About this exercise - Which of the lines in the data below contain the string "study"? Copy each of them.

┌──

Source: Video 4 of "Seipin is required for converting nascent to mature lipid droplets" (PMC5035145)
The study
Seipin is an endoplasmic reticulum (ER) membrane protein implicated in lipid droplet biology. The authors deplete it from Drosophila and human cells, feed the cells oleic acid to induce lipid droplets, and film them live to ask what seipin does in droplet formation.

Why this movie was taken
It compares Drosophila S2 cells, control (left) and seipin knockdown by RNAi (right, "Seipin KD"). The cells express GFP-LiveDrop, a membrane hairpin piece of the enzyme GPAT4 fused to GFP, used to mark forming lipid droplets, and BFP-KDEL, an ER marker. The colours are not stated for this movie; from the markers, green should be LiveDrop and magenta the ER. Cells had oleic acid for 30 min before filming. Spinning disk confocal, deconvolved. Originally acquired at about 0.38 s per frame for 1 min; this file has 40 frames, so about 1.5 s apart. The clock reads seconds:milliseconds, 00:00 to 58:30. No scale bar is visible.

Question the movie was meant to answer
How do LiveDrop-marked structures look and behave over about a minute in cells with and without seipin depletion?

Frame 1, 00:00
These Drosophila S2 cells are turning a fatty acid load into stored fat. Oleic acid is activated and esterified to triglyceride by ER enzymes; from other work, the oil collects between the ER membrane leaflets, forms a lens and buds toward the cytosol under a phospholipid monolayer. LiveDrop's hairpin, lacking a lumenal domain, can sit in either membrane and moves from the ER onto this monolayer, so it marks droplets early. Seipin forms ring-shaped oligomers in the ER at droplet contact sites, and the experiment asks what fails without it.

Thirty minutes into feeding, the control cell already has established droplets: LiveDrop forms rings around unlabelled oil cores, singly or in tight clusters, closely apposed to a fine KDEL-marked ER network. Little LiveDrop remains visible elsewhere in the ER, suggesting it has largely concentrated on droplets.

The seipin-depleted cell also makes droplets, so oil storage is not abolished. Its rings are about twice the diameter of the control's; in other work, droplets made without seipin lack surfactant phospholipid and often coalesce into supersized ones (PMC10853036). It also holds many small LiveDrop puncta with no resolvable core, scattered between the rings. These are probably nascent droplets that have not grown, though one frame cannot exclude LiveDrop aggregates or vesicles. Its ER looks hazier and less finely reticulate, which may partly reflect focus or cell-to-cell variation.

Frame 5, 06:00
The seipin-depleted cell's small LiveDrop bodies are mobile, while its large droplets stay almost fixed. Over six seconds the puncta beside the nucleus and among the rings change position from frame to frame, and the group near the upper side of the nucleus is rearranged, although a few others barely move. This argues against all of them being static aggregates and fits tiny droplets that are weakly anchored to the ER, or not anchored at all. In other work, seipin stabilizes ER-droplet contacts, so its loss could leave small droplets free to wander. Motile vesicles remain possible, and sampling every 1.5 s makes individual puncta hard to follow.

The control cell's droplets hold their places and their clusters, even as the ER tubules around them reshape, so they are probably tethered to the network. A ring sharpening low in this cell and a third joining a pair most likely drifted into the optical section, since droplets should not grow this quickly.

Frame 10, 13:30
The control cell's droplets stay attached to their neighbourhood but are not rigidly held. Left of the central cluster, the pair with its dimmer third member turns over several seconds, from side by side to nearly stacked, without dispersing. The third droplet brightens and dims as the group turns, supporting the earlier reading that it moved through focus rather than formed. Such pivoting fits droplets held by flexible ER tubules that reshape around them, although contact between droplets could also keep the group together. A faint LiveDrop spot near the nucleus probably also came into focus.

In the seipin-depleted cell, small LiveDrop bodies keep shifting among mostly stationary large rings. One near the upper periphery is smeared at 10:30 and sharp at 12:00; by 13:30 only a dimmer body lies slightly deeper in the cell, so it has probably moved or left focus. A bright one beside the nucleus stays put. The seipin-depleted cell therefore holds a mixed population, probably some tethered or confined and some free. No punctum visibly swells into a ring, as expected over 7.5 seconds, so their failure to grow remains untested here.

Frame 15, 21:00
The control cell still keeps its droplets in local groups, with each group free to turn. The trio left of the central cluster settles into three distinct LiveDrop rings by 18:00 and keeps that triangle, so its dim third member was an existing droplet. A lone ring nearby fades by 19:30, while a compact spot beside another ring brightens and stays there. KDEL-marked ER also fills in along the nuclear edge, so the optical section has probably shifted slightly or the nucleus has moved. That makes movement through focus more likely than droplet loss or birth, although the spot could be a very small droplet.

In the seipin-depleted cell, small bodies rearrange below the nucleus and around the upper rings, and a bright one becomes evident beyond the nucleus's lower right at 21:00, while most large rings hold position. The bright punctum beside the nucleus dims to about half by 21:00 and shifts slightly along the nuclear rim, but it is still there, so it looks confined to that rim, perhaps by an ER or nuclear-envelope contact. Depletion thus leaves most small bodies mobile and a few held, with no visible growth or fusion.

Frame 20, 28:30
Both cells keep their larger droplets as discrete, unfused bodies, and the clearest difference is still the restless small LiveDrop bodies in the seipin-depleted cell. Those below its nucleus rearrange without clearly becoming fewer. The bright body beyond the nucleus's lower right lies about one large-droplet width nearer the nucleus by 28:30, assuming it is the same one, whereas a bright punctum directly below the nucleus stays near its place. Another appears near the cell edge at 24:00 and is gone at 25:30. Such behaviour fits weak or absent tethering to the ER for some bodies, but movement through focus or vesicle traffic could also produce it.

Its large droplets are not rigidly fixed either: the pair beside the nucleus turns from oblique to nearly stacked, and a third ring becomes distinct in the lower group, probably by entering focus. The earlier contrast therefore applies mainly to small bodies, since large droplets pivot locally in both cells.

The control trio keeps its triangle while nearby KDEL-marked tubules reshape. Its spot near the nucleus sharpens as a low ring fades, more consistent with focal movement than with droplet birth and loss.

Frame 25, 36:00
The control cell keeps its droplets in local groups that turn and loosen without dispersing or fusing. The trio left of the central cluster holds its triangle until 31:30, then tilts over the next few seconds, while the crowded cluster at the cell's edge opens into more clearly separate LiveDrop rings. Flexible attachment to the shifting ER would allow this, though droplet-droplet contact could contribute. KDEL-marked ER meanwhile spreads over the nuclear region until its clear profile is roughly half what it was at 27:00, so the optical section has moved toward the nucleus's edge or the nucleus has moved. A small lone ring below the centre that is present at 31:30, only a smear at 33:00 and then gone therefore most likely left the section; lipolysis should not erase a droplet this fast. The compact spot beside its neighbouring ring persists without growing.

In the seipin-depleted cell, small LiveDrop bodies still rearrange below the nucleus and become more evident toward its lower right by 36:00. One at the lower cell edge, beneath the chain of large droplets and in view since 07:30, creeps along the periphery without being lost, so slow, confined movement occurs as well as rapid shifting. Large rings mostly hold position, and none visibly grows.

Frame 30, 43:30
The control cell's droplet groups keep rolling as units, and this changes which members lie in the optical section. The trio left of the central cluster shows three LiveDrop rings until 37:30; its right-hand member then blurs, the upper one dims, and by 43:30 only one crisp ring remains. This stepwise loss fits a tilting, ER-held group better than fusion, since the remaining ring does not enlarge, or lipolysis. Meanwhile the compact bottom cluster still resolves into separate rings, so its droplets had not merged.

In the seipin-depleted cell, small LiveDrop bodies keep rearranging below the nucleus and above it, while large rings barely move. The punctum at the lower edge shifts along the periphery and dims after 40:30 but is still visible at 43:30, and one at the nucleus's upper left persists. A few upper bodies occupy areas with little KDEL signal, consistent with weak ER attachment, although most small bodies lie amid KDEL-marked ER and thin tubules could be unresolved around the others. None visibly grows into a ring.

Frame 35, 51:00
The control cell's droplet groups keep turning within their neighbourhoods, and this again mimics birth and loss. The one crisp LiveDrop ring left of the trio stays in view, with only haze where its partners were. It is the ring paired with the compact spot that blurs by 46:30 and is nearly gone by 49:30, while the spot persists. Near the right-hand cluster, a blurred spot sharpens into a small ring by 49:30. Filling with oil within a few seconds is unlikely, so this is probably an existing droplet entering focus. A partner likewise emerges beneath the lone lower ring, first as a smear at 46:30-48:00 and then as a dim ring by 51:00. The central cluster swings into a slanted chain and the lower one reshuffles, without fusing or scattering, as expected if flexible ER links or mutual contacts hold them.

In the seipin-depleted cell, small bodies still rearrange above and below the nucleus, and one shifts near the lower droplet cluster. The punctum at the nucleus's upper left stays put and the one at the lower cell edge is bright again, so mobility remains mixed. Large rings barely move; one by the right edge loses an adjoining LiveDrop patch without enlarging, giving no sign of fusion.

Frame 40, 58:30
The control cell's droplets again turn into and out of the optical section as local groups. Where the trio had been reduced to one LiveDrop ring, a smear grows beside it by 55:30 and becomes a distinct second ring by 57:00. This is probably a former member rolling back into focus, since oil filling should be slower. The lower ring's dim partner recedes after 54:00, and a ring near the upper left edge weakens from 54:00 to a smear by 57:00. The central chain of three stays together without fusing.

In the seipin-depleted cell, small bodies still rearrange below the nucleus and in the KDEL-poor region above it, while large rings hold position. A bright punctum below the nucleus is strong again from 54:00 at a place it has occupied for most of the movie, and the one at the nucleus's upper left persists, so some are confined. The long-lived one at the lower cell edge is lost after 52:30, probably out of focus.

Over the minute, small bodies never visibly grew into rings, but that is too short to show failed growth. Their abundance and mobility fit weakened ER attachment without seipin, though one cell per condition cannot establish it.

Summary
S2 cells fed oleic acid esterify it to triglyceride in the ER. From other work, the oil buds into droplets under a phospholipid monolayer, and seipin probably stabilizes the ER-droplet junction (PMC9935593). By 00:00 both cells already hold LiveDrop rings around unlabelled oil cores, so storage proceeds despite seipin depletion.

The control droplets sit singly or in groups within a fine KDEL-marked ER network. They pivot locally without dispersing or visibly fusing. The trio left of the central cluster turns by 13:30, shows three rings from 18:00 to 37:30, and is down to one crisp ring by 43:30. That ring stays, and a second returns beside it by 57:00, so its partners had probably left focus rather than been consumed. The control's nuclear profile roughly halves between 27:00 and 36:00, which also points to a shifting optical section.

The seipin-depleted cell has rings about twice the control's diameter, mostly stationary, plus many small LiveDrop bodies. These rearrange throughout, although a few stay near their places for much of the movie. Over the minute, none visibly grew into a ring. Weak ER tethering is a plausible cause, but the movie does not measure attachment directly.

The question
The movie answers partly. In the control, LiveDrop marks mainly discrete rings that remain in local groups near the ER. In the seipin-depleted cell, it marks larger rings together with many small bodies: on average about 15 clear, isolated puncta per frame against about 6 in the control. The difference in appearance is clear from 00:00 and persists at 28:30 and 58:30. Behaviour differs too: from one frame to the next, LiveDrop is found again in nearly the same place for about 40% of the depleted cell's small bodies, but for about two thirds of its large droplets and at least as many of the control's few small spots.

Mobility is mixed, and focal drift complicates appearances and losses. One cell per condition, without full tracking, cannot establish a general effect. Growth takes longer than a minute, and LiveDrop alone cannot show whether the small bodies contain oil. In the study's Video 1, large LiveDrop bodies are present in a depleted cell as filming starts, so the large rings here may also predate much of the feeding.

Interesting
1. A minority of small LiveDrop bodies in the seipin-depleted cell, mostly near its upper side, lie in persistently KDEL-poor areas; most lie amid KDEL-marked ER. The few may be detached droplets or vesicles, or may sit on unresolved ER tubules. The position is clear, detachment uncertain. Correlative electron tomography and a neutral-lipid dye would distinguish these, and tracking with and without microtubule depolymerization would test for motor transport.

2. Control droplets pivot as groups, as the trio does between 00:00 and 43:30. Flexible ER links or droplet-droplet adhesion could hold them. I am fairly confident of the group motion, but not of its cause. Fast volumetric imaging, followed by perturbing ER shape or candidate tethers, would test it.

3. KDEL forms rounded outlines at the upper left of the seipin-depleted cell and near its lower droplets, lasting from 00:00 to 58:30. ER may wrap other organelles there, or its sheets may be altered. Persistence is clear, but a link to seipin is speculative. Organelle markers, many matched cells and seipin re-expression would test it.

└──

Written answer -
The study
Mobility is mixed, and focal drift complicates appearances and losses. One cell per condition, without full tracking, cannot establish a general effect. Growth takes longer than a minute, and LiveDrop alone cannot show whether the small bodies contain oil. In the study's Video 1, large LiveDrop bodies are present in a depleted cell as filming starts, so the large rings here may also predate much of the feeding.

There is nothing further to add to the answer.